In the pipeline extraction steam shall be installed check valve to prevent backflow from the steam. For example in the case of load rejection above, the flow of water back into the turbine, especially on the side of the superheater turbine will cause a termal stress on the steam turbine components.
The check valve is commonly using Swing Check Valve or Power Assisted Swing Check Valve type. Swing Check Valve opens up by the large differences in steam pressure. And in the event of steam flow interuption (as in the case of load rejection) this check valve will close as the result of the weight of the valve itself. While the Power Assisted Swing Check Valve uses additional actuators to close the valve. Otherwise, to open the valve does not need to use the actuator. It will open by the pressure difference of the steam flow in the pipe.

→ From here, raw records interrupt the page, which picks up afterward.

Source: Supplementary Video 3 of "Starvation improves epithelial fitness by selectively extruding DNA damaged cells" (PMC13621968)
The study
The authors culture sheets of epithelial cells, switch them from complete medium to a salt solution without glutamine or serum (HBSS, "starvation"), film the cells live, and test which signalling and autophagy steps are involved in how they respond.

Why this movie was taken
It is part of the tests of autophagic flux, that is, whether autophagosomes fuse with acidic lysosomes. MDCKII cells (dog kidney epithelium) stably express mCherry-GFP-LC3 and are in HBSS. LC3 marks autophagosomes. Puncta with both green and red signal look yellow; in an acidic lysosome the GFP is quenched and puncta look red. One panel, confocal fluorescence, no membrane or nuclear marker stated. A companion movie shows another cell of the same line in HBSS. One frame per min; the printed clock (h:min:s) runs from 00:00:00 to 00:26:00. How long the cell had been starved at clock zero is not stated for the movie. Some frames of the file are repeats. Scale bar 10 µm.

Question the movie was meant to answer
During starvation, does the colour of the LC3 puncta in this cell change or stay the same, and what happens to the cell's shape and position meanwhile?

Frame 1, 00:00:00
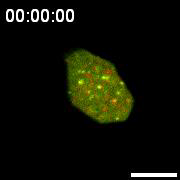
This MDCKII kidney epithelial cell is already carrying autophagosomes at clock zero, and most appear not yet acidified. Starved epithelial cells generally lower mTORC1 activity, which frees the ULK1 complex to start autophagosome formation. Cytosolic LC3 is then joined to lipid on the growing membrane, so the diffuse reporter gathers into puncta. Fusion with lysosomes normally acidifies the compartment and lets hydrolases digest the cargo, returning amino acids to the cell. GFP is quenched at that pH while mCherry persists, so the tandem reporter separates autophagosomes from autolysosomes, and the movie asks whether that conversion proceeds.

Here a soluble LC3 pool fills the cell, and roughly ten puncta stand out from it. The brightest, mostly in the central cytoplasm, carry both GFP and mCherry; one or two near the broader end lean toward mCherry and may be acidified already. The blocky mCherry-rich patches are too distorted by compression to count as autolysosomes. One frame cannot tell whether the double-labelled structures are new or stalled before fusion.

The cell is angular and elongated, about 19 by 12 µm, with no blebs. Its straight edges probably abut neighbours that are not visible in these channels, so it looks like a cell still seated in the sheet.

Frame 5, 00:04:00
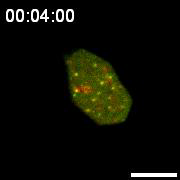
The cell keeps its autophagosomes moving, but shows no clear wave of acidification over these four minutes. Its puncta change position and brightness from minute to minute, too much to follow most of them individually. Dynein and kinesin probably carry them along microtubules, while others drift through the confocal plane. By 4 min about a dozen smaller, dimmer puncta are scattered through the cytoplasm, and most still carry both GFP and mCherry, so their lumens have probably not become acidic enough to quench GFP.

The possible exception lies beside one flank, where mCherry-rich signal accompanies a double-labelled punctum from 2 min onward. An autolysosome may be docked there, but compression smears the patch too much to establish fusion. Diffuse LC3 dims too; because the puncta do not brighten in return, bleaching or focus explains this better than recruitment to membranes.

The cell stays angular and in place, with no rounding or blebbing.

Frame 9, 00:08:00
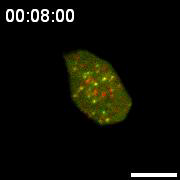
The cell still holds a population of double-labelled autophagosomes after eight minutes, with no sustained shift toward acidified ones. The count of distinct puncta rises only from about a dozen to perhaps fifteen, which focus could explain. Puncta sit slightly deeper in the cytoplasm at 7 to 8 min than at 6 min, but no deeper than at 4 min, about 2.4 µm from the edge on average. The frames therefore show reshuffling and no net dynein-driven gathering toward the centre, where lysosomes of starved cells often collect and most fusion occurs (PMC7010707). A bright pair near one flank at 5 and 6 min is weaker by 7 min without leaving a clear mCherry-only remnant.

A few compact mCherry-rich spots appear centrally at 8 min and could be autolysosomes, but they have no clear precursor a minute earlier and look partly blocky from compression. The flank patch I suggested might be a docked autolysosome broke up by 5 min, so that reading is now weak. Persistent double labelling fits slow fusion or acidification, but also steady replacement by new autophagosomes.

The cell keeps its angular outline and position.

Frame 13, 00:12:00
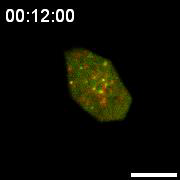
The cell keeps most of its visible LC3 compartments double-labelled through 12 minutes, so acidification is still not overtaking the autophagosome population. Distinct puncta fall from about fifteen to nine or ten, undoing the small rise I noted at 8 min, so that rise was probably fluctuation or focus. If fusion and GFP quenching had removed the missing ones, mCherry-only puncta should have accumulated, and none clearly do.

The compact mCherry-rich spots from 8 min do not persist as discrete bodies. An mCherry-rich area does recur in the central to broader part of the cell, and could hold clustered autolysosomes, but its shape changes every minute and compression makes it unreliable.

Two bright double-labelled puncta in the broader half at 11 min are gone a minute later, when another stands out more centrally. Motor-driven transport could cover those 2 to 3 µm, but their identity is uncertain.

The cell remains angular and essentially in place.

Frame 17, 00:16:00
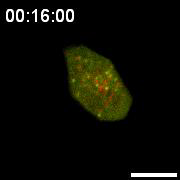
The cell now gives its best candidate for autophagosome-to-lysosome conversion, though only in one central cluster and with incomplete quenching. Double-labelled puncta there at 12 min give way to a tight group leaning toward mCherry at 13 min, then to a single bright body at 14 min. That body is unusually rich in mCherry, but it also carries a strong GFP peak in the same place, so much of it was probably not yet acidic. It could be several autophagosomes gathered together, perhaps with lysosomes. Over the next two minutes it breaks into a patch and then into mostly mCherry-rich fragments, and its GFP fades faster than its mCherry. Acid quenching would do this before hydrolases degrade the LC3 inside, yet both signals fall, so dispersal or a change of focus could account for part of it. The bright body makes the recurring central mCherry signal more credible than I allowed at 12 min, although puncta cannot be followed individually at one frame per minute.

Elsewhere about ten puncta remain double-labelled, including some near the flanks, so any acidification is local rather than cell-wide. New autophagosomes could also be replacing converted ones. The cell keeps its angular outline and position, without rounding or blebbing.

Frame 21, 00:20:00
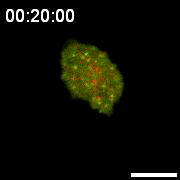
The cell now starts to lose its seat in the sheet, while its autophagosomes stay largely double-labelled. It keeps its angular outline to 17 min, softens at the corners by 18 min and is nearly oval at 19 min. As it rounds, its diffuse LC3 signal brightens by about a fifth, as if cytoplasm were being gathered up or lifted into the confocal plane. By 20 min its edge is ruffled. The formerly broad end has drawn in by about 2.5 µm, leaving a lobe beside a notch, while the narrow end pushes out by about 1 µm, so the whole cell has moved about 2 µm since 16 min, mostly in the last minute. Actomyosin contraction in this cell or in unseen neighbours probably drives this, as in early extrusion. Apoptotic blebbing or detachment could look similar, and a cell rising through the confocal plane would also change its outline.

Bright double-labelled puncta stand out at 18 and 19 min, and about fifteen are scattered through the cell at 20 min, some leaning toward GFP. The central mCherry-rich cluster does not grow into a lasting autolysosome population, so my conversion candidate at 16 min is weakened. The shape change therefore begins without visible cell-wide acidification.

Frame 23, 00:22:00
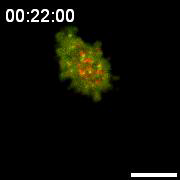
The cell is now blebbing all over and leaving its place. By 21 min round, LC3-filled blebs of roughly 1 to 2 µm bud from most of its margin. A minute later their arrangement has changed, and a faint fragment beside one flank is either a shed bleb or one joined out of plane. Strong actomyosin contraction probably raises cytoplasmic pressure until membrane lifts off the cortex. Such fast turnover makes focus drift an inadequate explanation for the ruffling at 20 min. The cell body also shifts about 3 µm away from the formerly broad end and narrows, as if its adhesions were giving way and neighbours perhaps pushing it. Extrusion and apoptosis both fit, and no caspase marker separates them.

Double-labelled puncta persist, including a very bright one at 21 min that is not identifiable at 22 min. Beside them mCherry-rich signal strengthens in the middle of the cell, from about 4% of its area at 20 min to 8% and then 14%. This region stays mCherry-rich when averaged over more than a micrometre, so compression alone does not explain it. Crowding of unconverted autophagosomes should raise both signals alike, so autolysosomes gathered centrally are now plausible. They may have formed in these minutes or have come together and into focus as the cell contracted.

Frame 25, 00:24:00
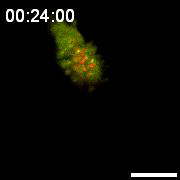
The cell becomes polarised as it shifts: a smooth lobe pushes out at its leading end while the trailing half keeps blebbing. By 23 min the lobe has replaced the blebs there, and by 24 min it extends roughly 3 µm beyond its 22 min position, as the trailing edge draws in by nearly as much. The cell therefore stays about 17 µm long while it travels about 1.5 µm per minute. Contraction at the rear probably drives cytosol forward into a weakly anchored region, because the lobe is smooth and bright with diffuse LC3. Squeezing by unseen neighbours fits too, as does tilting out of the sheet. The trailing blebs dim and shrink, either retracting or leaving the confocal plane.

The two ends now differ in mCherry-to-GFP ratio. The lobe carries GFP puncta about as densely as the rest at 23 min, though by 24 min the brightest lie in the trailing part. The mCherry-rich signal is confined to the trailing half, whose ratio is about a third higher than the lobe's. Its cluster travels with the cell through all three minutes and keeps its pattern from frame to frame, so some autolysosomes there are probable. Double-labelled puncta beside it show that conversion is incomplete.

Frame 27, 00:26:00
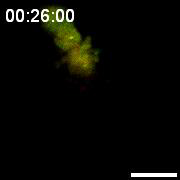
The cell is being drawn into two parts: the smooth lobe pushes roughly 2.5 µm further, the trailing end follows by about the same distance, and a waist forms between them by 25 min and persists at 26 min. A contractile band of actomyosin could be pinching the cell there, or it may be squeezing through a gap between unseen neighbours. The trailing half still blebs, with some blebs now longer and finger-like. Its dimmer, softer signal suggests that parts are leaving the confocal plane, as expected if the cell is lifting out, though extrusion and apoptotic break-up remain unseparated.

The mCherry-rich cluster shrinks at 25 min and is nearly gone at 26 min, leaving mixed signal. The trailing half that held it dims and softens at the same time, so the autolysosomes I thought probable may have moved out of focus. Leakage of lysosomes could also restore GFP, but nothing here reports it. Their presence is therefore neither confirmed nor ruled out. A bright double-labelled punctum remains in the lobe. Over the movie, then, the cell deforms and shifts with one brief mCherry-rich episode but no lasting conversion of its LC3 puncta to mCherry-only, which fits blocked or slow flux but does not prove it.

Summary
In starved epithelial cells, low mTORC1 activity generally lets ULK1 start autophagosome formation, and LC3 joins the growing membranes. Fusion with lysosomes then acidifies the contents, quenching GFP but sparing mCherry. This MDCKII cell already carried about ten bright LC3 puncta at 0 min, most with both signals. Through 16 min they moved and fluctuated between roughly nine and fifteen, while the cell kept its angular outline and place. An mCherry-leaning cluster at 13–16 min hinted at local acidification, but it still held strong GFP at 14 min and did not grow into a lasting population. The outline softened at 18 min, ruffled as the cell began to move by 20 min, and blebbed all over by 21–22 min. An mCherry-rich cluster then filled the middle and rear of the cell at 22–24 min and faded as that half dimmed and softened. A smooth lobe replaced the blebs at the leading end by 23 min, a waist formed by 25 min, and by 26 min the cell lay about 10 µm from its original place. Actomyosin contraction probably drove this, with or without pushing by unseen neighbours; in other epithelia an extruding cell signals through sphingosine 1-phosphate and its neighbours squeeze it out (PMC4337653). Extrusion is likely, but apoptosis is not excluded. The file's clock runs on to 35 min, with lobe, trailing body and round blebs still together and no return of the bright mCherry-rich patches.

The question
Partly answered. Most resolvable LC3 puncta kept both GFP and mCherry while the cell deformed and moved, with no lasting conversion to mCherry-only. The frames at 0, 8 and 16 min show double-labelled puncta in a seated cell; 22 min shows them in a blebbing, shifting cell, and 26 min shows one in the displaced lobe. The companion movie makes this informative: two cells of the same line, labelled non-extruding and also in HBSS, build mCherry-rich bodies that stay in place for most of 30 min, and their overall mCherry-to-GFP ratio rises by about a third. In this cell that ratio rises by only about a tenth by 26 min. The patches at 22–24 min, about 9–15% of the cell area, prevent a claim of no acidification, and compression alone does not explain them. Shape and position change clearly after 17 min. Blocked flux fits, but so do slow flux and replacement by new autophagosomes; one cell of each kind of movie is little evidence, and no lysosome-inhibited cell is shown.

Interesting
1. The cell waited at least 17 min in view, then went from angular to blebbing in about four. This could mean a contractility threshold, or a sudden loss of adhesion. The timing is clear, the cause is a guess. Test: image myosin light chain and E-cadherin reporters, inhibit ROCK, and add a caspase-3 sensor.

2. Blebbing became polarised, with a smooth lobe leading and blebs trailing from 23 min. From 22 to 26 min both ends advanced at about 1.5 µm per minute while the cell stayed about 17 µm long, so it moved as a whole. This resembles bleb-driven amoeboid movement, but confined zebrafish stable-bleb cells travel at about 17 µm per minute (PMC4328143), and squeezing by neighbours or tilting would look similar. Good confidence in the pattern, low in self-propulsion. Test: z-stacks with labelled neighbours, and laser ablation or myosin inhibition in one cell at a time.

3. mCherry-rich signal was confined to the trailing half at 23–24 min, where the mCherry-to-GFP ratio was about a third higher than in the lobe, although at 23 min the lobe held GFP puncta at similar density. Acidic compartments may be held back near the nucleus or on microtubules as cytosol flows forward, or the two ends may lie at different depths. Moderate confidence. Test: co-image LAMP1, microtubules and nucleus in z-stacks; LAMP1 would also show whether the mCherry-rich patches are lysosomal.

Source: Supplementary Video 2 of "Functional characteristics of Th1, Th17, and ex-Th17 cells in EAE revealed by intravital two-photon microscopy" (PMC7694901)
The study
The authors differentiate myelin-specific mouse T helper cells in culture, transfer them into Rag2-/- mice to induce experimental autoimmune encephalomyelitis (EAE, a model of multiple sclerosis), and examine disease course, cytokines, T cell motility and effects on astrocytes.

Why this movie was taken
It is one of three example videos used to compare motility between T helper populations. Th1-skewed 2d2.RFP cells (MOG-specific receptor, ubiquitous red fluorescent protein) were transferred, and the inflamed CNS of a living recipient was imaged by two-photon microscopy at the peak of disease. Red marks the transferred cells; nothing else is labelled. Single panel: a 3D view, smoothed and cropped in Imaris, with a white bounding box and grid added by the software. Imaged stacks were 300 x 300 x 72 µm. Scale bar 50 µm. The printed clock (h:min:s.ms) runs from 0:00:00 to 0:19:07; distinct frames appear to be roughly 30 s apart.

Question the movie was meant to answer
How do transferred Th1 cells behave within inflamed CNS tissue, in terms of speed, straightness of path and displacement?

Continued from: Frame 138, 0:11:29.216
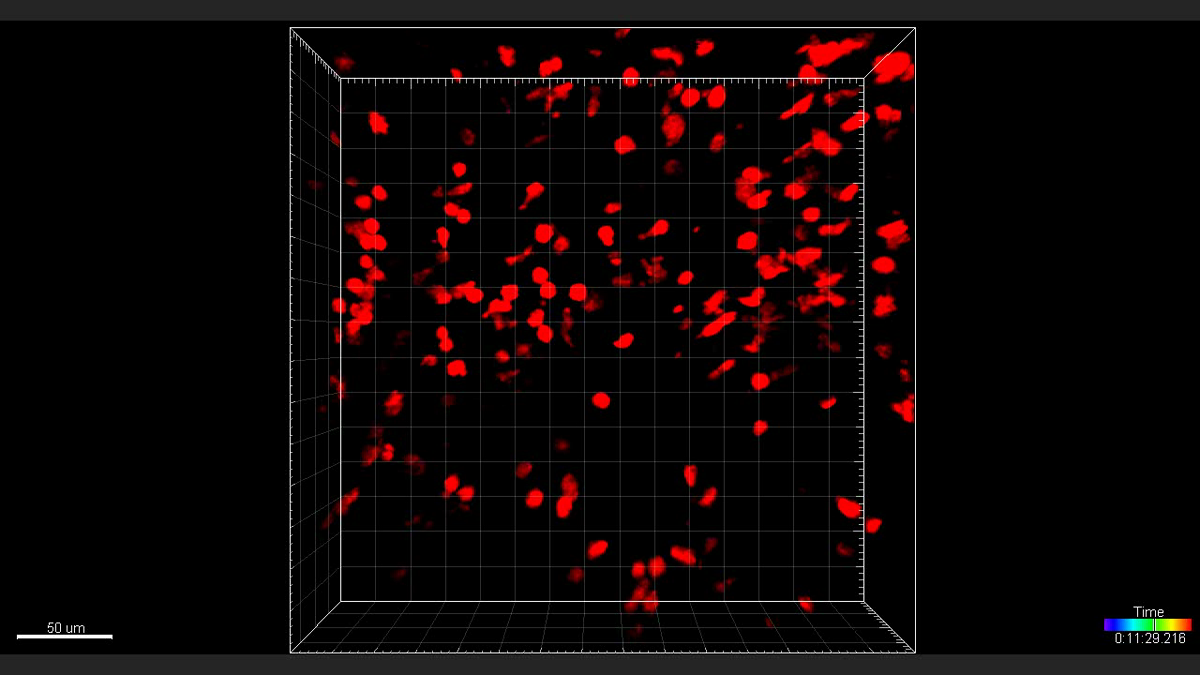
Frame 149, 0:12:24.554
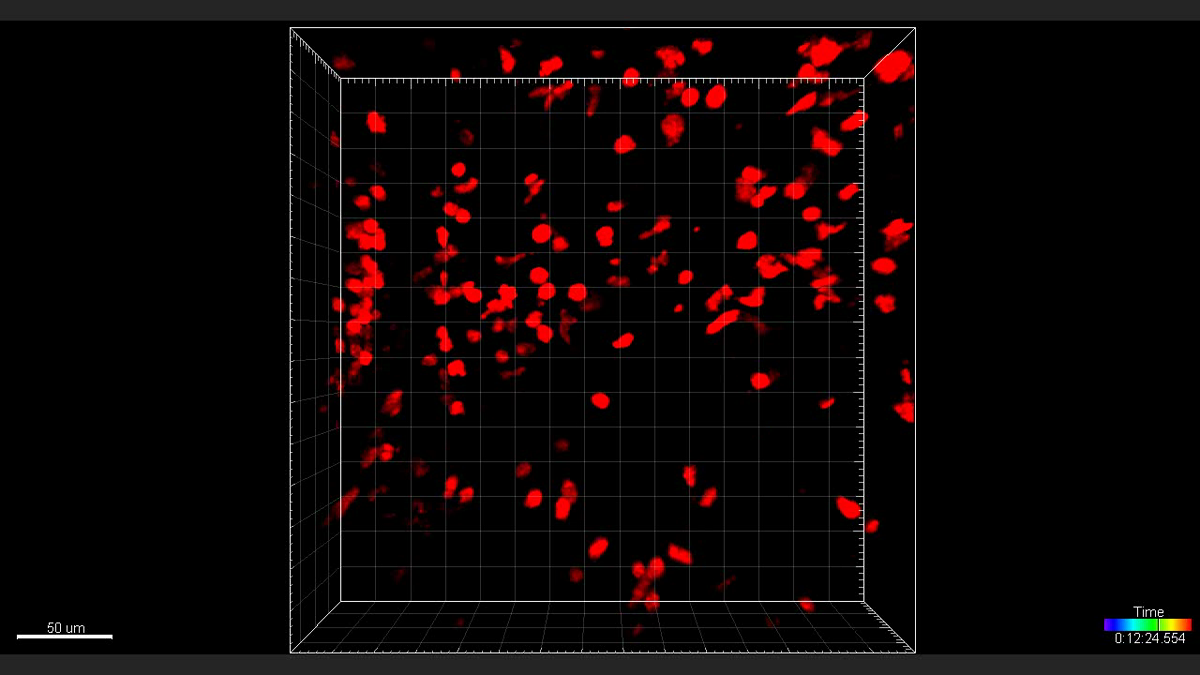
Th1 crawlers keep alternating between choosing and losing a direction, while the arrested majority stays put. The faint branched cell right of the central group draws in most of its projections and gathers about 5 µm toward the upper right. Moving again as its branches shrink supports the idea that competing protrusions had stalled it, though dimming or a depth change could also hide branches.

Its polarised neighbour stretches forward by about 5 µm with its rear nearly in place and loses its rounded front, consistent with protrusion leading before rear contraction. The upper left-centre cell loses its simple body-and-tail form and becomes forked, perhaps probing more than one route, while its bulk edges about 4 µm upward. The two shuttling cells on the right each drift about 3 µm further up and right, close to the end of their range.

Central round cells remain fixed beyond twelve minutes. The surplus right-hand bodies vanish as offset repeats reappear on the left, again favouring tissue movement during scanning over recruitment or departure.

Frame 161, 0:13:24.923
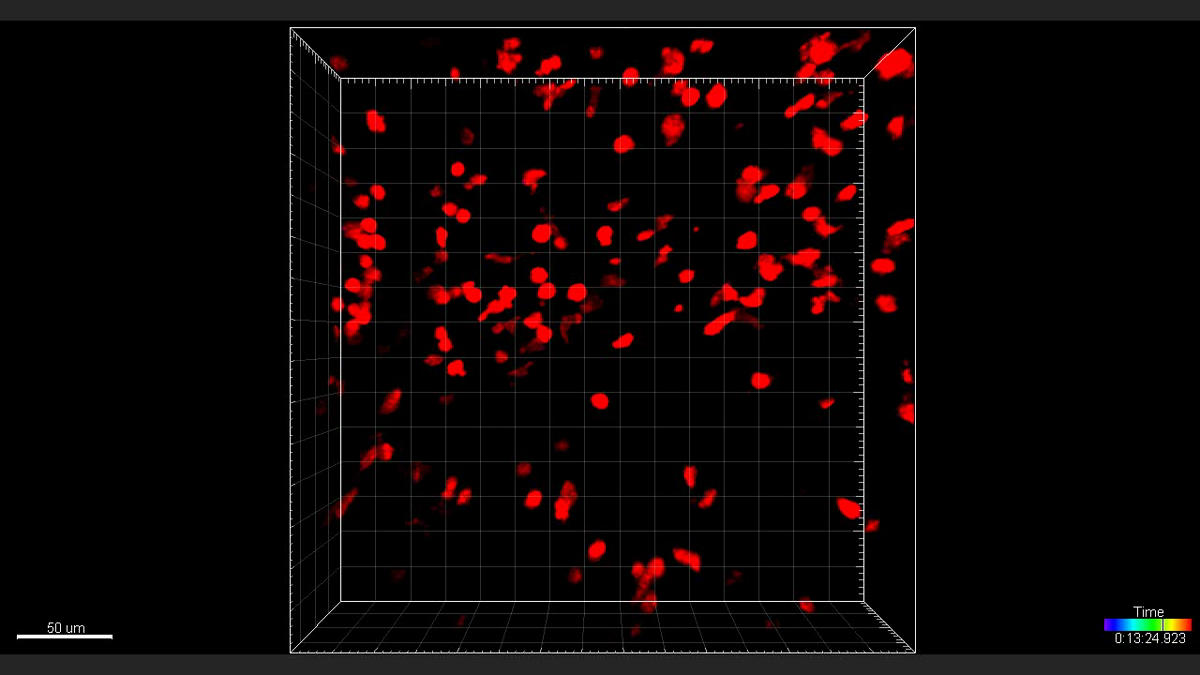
Th1 crawlers continue to make short, branching moves around the fixed central cells, which now pass thirteen minutes without leaving their neighbours. The faint, formerly branched cell gains about 5 µm up and to the right and narrows further, supporting the idea that it regained a direction as side protrusions shrank. The forked upper left-centre cell gathers into a compact, bent body about 4 µm further up, as expected if one competing protrusion was withdrawn.

The stretched cell right of centre barely moves, shifting about 2 µm down and left with no change in size. The faint material against its upper-right end belongs to a separate dim cell, which has crept toward it by some 15 µm over the last few minutes. A small compact cell farther up extends a process, perhaps beginning to polarise. Because the volume visibly updates only once here, these are net displacements, not reliable speeds.

The polarised neighbour now appears as a compact body and a separate faint piece. A thin neck could join them, but two overlapping cells are equally possible, so its earlier "stretching" is uncertain. Offset bodies vanish on the left, again unlikely to be departures.

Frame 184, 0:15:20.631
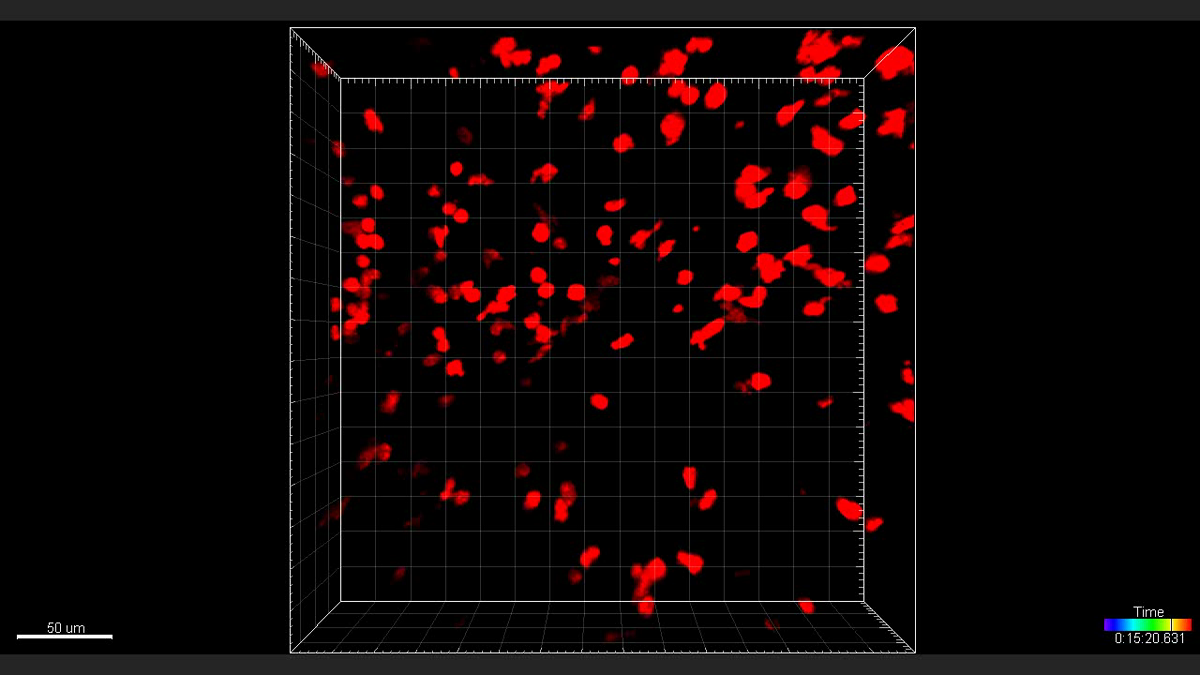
Th1 crawlers keep advancing while the central round cells stay fixed beyond fifteen minutes. A faint, thin cell just below that group moves roughly 15–18 µm up and to the right in two minutes, averaging about 8–9 µm/min, within the usual range for amoeboid crawling. Its steady heading makes it one of the straightest movers. The faint, formerly branched crawler gains only a few micrometres and then stops while compact, so branching is not the only way it stalls.

The upper-right cell and the stretched cell right of centre each slide about 7–8 µm down and left, the same axis, direction and timing as their earlier strokes. This third swing makes a to-and-fro motion of tissue at their depth more likely than two persistent crawlers, and it adds path without displacement. The stretched cell also shows a small side process near its lower-left end, perhaps probing.

The upper left-centre cell becomes irregular and gains about 6 µm up and right. The compact body and its faint piece are now joined by continuous signal, favouring one cell, though overlap remains possible. A faint body beside a round lower-right cell may be another process or a deeper neighbour.

Many right-hand cells brighten and broaden together without moving, which fits a change in imaging sensitivity better than simultaneous activation or growth.

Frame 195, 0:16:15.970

The steam turbine use bearing as a part to reduce friction between the shaft (the rotating part) with the casing (stator). Bearings are equipped with circulating and pressurized lubricating oil. To compensate the gravity of the turbine the journal bearing is used, whereas to compensate for the axial forces arising from the steam flow inside the turbine, thrust bearing is used.
6. Hydraulic Turning Gear
It is a mechanism to rotate the turbine rotor at initial start or at the time after shut down to prevent distortion/bending resulting from uncoordinated heating or cooling process on the rotor. This system uses a hydromatic motor whose rotating power comes from a high pressure hydraulic system.
7. Balance Piston
Balance Piston on steam turbine is to compensate the emergence of axial forces due to the flow of the steam insidenthe turbine. This component mitigates the work of thrust bearing.